The first sign that Obama would not meet his self-imposed deadline came in his May 2009 speech at the US National Archives. In describing the population at Guantanamo, Obama outlined five categories of detainees, including a set of persons "who cannot be prosecuted yet who pose a clear danger to the American people." He said his administration would work with Congress to develop a legal framework setting out the rules and procedures for the "prolonged" detention of such persons. The Guantanamo Detainee Review Task Force, created to review the status of each detainee, completed its report on January 22, 2010, and recommended that 48 of the 240 men whose cases it reviewed be held indefinitely, without charge. The report made clear that even if Guantanamo were physically closed, the lawlessness and indefinite detention without trial that the facility symbolized would be retained.
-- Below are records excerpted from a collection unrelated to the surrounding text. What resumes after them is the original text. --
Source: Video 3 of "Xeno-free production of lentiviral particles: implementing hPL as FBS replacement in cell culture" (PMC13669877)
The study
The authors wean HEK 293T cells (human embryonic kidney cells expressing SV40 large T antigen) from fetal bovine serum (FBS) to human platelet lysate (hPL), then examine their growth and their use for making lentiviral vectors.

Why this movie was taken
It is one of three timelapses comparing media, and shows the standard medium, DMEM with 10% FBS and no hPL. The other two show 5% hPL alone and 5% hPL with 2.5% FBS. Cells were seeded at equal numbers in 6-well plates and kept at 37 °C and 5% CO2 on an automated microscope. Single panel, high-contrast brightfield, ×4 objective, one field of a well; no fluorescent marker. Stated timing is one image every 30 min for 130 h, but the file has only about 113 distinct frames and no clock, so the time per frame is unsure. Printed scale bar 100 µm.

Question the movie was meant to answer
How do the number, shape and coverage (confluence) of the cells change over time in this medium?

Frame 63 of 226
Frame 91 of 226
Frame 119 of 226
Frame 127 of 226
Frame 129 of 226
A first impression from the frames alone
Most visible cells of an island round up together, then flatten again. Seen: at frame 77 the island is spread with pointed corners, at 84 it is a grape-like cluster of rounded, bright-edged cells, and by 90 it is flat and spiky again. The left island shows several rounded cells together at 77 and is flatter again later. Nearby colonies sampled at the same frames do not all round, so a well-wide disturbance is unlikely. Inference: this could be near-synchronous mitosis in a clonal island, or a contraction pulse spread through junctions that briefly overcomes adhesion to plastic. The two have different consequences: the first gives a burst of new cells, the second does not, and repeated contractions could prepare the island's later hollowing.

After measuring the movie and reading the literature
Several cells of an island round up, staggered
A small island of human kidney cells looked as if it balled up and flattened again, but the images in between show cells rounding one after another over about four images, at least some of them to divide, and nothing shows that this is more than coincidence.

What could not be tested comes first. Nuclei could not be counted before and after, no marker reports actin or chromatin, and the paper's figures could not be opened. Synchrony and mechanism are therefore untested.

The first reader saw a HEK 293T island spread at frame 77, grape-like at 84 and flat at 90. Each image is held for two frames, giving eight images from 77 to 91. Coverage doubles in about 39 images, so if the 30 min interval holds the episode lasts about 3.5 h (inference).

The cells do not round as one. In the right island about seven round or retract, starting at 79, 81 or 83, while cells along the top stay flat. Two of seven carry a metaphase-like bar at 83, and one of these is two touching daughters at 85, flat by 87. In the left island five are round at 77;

In November 2009, the administration announced its intention to purchase the Thomson Correctional Center in Illinois and to transfer detainees there from Guantanamo. Writing to Illinois legislators, the administration emphasized that the facility would not be used for detainees who would be tried in federal court or in military commissions, but instead for those who would be detained indefinitely. Thus "closing" Guantanamo really meant just moving the problem of indefinite detention to a facility on the US mainland. Congress has since taken action to prevent the purchase of Thomson, though primarily to keep Guantanamo open, rather than out of opposition to the indefinite detention regime.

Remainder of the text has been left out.